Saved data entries

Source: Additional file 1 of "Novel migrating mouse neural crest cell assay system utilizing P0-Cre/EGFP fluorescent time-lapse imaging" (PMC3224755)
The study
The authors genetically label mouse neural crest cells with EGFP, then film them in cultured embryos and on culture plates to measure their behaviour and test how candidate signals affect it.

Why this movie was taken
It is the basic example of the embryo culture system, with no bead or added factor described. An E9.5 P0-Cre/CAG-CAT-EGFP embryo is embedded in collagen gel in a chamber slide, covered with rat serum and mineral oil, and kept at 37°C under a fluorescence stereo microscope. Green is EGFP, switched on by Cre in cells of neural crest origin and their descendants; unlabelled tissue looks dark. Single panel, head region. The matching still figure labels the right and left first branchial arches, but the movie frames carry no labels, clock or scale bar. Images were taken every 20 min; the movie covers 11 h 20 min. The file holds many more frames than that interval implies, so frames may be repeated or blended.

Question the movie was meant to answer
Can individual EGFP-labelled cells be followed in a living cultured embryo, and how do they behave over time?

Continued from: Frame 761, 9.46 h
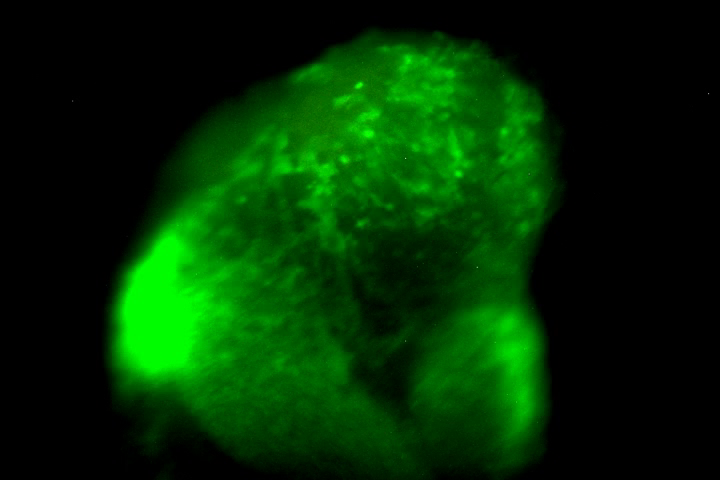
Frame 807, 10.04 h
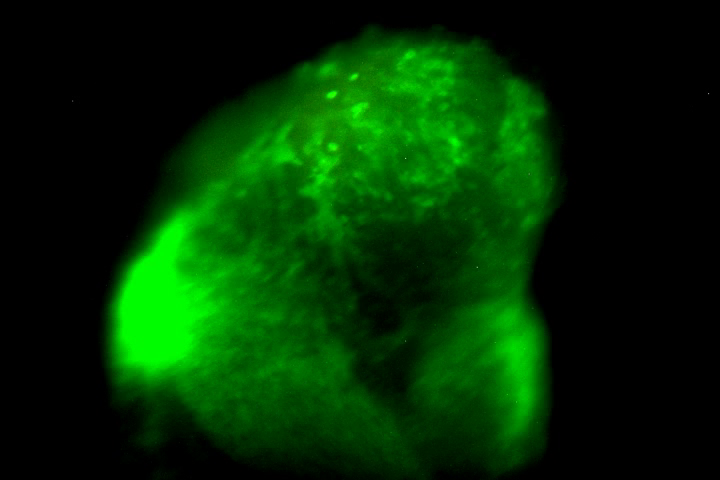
The two crest-derived bodies I described as parting stay separate and move slightly farther apart, which supports their being distinct cells. The trailing bar gathers into a compact, bright EGFP-positive body, mainly in one step midway, and now resembles its partner. A cell retracting its protrusions could do this. Their new similarity makes a recent division somewhat less unlikely, but no rounded mother cell preceded them, so loosening of an elongated cluster remains the better guess.

Their travel is still largely shared: the bar-like cell, now a broad patch below them, and a rounded cell above the midline column also drift crownward and toward the brighter arch's side. Because the spacing between them changes, some local rearrangement probably adds to tissue carriage.

The column persists, but its strand to the arch blurs and its base flares, so my suggested bridge is weakened. The saturated core's upper tip extends toward the head while the outer rim softens, again suggesting tilt or focus change. The midline gap survives only as a dark pocket at its upper end, with signal across its lower part.

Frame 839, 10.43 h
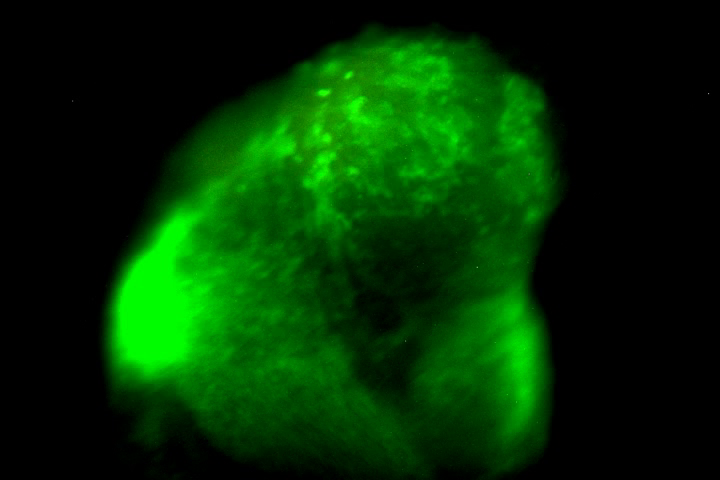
The crest-derived cells of the upper head keep drifting toward the brighter arch's side, with the clearest shape changes around mid-interval. The two separated EGFP-positive bodies stay distinct and their spacing grows only slightly, again fitting separate cells on shared tissue. The trailing one moves a little farther and flattens sideways, so its earlier compaction was not lasting; a cell re-extending protrusions could do this, and nothing suggests a division.

The rounded cell above the midline column moves crownward by about a cell length, then loses its smooth outline among neighbouring spots. The column below contracts into a brighter, lobed cluster near its top while its base stays flared. Together they look like a loose chain, as crest cells form when they adhere to neighbours, but no cell can be followed joining it. Spots along the outer rim sharpen too, so focus probably contributes. Both arches and the midline gap hold their shape.

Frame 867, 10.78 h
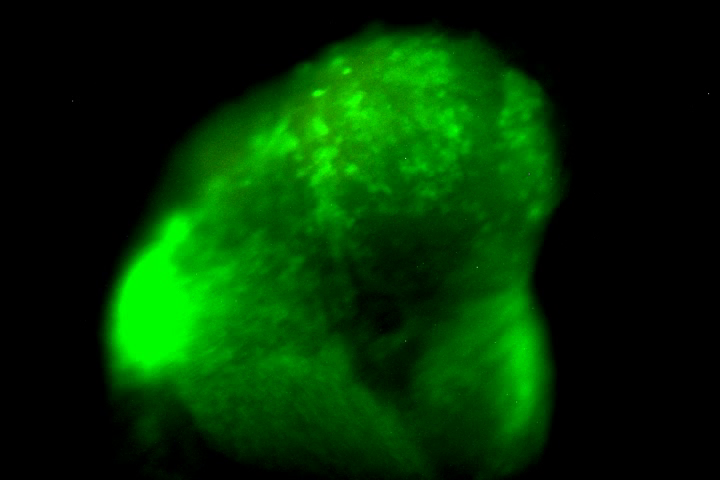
The crest-derived cells above the midline column draw into a tighter group while the upper head keeps carrying its cells slowly along. Separate EGFP-positive spots there become one lobed patch, mostly early in the interval, and the cluster below broadens with short, finger-like edges. Crest cells adhering and extending protrusions could do this, though overlap at a changing angle would look similar.

The two separated bodies remain distinct. The leading one moves slightly crownward and the other toward the brighter arch's side, so their spacing widens a little. Because their paths diverge, shared tissue drift alone does not fully explain their movement; local cell motility or uneven stretching probably adds to it.

The saturated core's tapered upper tip narrows into a knob, so its earlier extension was not steady outgrowth. Cell-like spots sharpen across the outer rim and upper head together, again pointing to a focus or tilt change. Both arches and the midline gap hold their shape.

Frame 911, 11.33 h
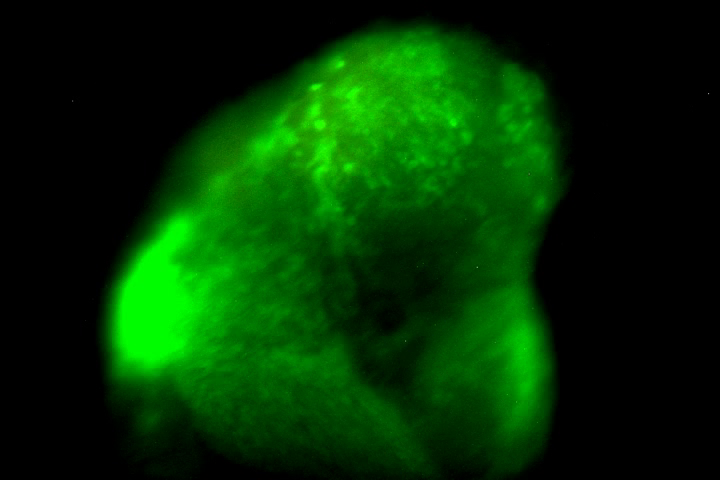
The crest-derived cells of the upper head end the recording still carried crownward, mostly as part of the shared tissue. The two separated EGFP-positive bodies move together by about a cell length and keep nearly the same spacing, and a spot low on the outer rim also shifts crownward. My suggestion that their diverging paths showed local motility is therefore weakened.

Local rearrangement continues alongside this drift. Around mid-interval, the lobed patch above the midline column resolves into a compact, rounded cell with smaller spots above it, and the column beneath becomes narrower and more continuous. Cells rounding and realigning could do this, but so could a focus change; no daughters appear. The saturated core's knob broadens again, so it was not stable outgrowth.

Both arches and the midline gap persist. Overall, some labelled bodies can be followed for hours, but tissue movement and changing depth prevent confident measurement of their own migration.

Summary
Cranial neural crest cells supply much of the facial mesenchyme, and P0-Cre permanently marks that ancestry with EGFP, though midbrain crest less fully than hindbrain crest (PMC6099459). At 0 h labelled cells already fill both first arches and form a network in the upper head, so most colonisation came before filming. An early brightening comes mostly in one image step, too fast for EGFP accumulation. By 2.4 h the cleft beside the outer rim is partly filled, while the upper head dims and its network gives way to scattered spots. From about 3.4 to 6 h the upper border of the brighter arch loosens into strands; by 6.15 h the upper head shows many rounded bodies, which look angular again by 6.52 h. From about 7 to 11.33 h, upper-head cells drift crownward largely together, while a midline column forms and persists.

The arches also change steadily. The brighter arch's outer edge moves outward by several cell diameters over the movie, most of the midline gap fills from below between about 8 and 9.3 h, and the opposite arch loses half its central brightness while its outer flank brightens after about 6 h. Growth, swelling and rotation could all contribute.

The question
Partly. EGFP-labelled cells or small clusters can be followed in the living embryo, especially in the upper head from 6.15 h. The best example is the bar-like body: by 8.0 h it had moved about twice its own length, well over twice as far as a bright neighbour, so individual migration is likely; later it mostly moved with the tissue and broadened into a patch by 9.5 h. A different, elongated body ahead of it came apart into two at 9.1 to 9.3 h, and these and a nearby rounded cell were followed to the end. Their drift is largely shared. No division or death was clearly seen. Cells in the dense arches and saturated core could not be followed. The file holds 61 distinct images, which would span 20 h at the stated 20-min interval instead of 11 h 20 min, so speeds are uncertain nearly twofold.

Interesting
1. A midline column of labelled cells is visible at 9.46 h and remains at 11.33 h. It could be crest aligned along a vessel or tissue boundary, or a fold seen edge-on. I am fairly sure it persists, but unsure what it is. Confocal stacks with PECAM-1 and laminin staining would help.

2. The saturated mass does not change steadily: its saturated area triples by 2.6 h, shrinks below half of that by 5.2 h, triples again by 9.7 h, and ends tapered. Such swings fit depth, tilt or signal better than cells joining and leaving a ganglion, but reshaping of ganglion or arch mesenchyme is not excluded. Shorter exposures, light-sheet imaging, and SOX10 and TUBB3 staining could distinguish these.

3. The upper head changes from a fine network at 0 h to bright, separate bodies at 6.15 h, over a diffuse signal that keeps rising to 11.33 h. A second embryo from the study, filmed with a PDGF-AA bead, also brightens diffusely. Here some light outside the EGFP channel appears after about 9 h, so autofluorescence may add to EGFP accumulation and scatter. I am confident in the appearance, not the cause of the separate bodies: EGFP level, adhesion, culture stress or focus. A Cre-negative embryo, three-dimensional nuclear-reporter imaging, and cleaved caspase-3 and phospho-histone H3 staining would test it.

:: ABOUT THIS TASK ::
Work out how many lines of the records contain the word "time". Give that number and nothing more.

:: OUTPUT FOR THIS EXERCISE ::
2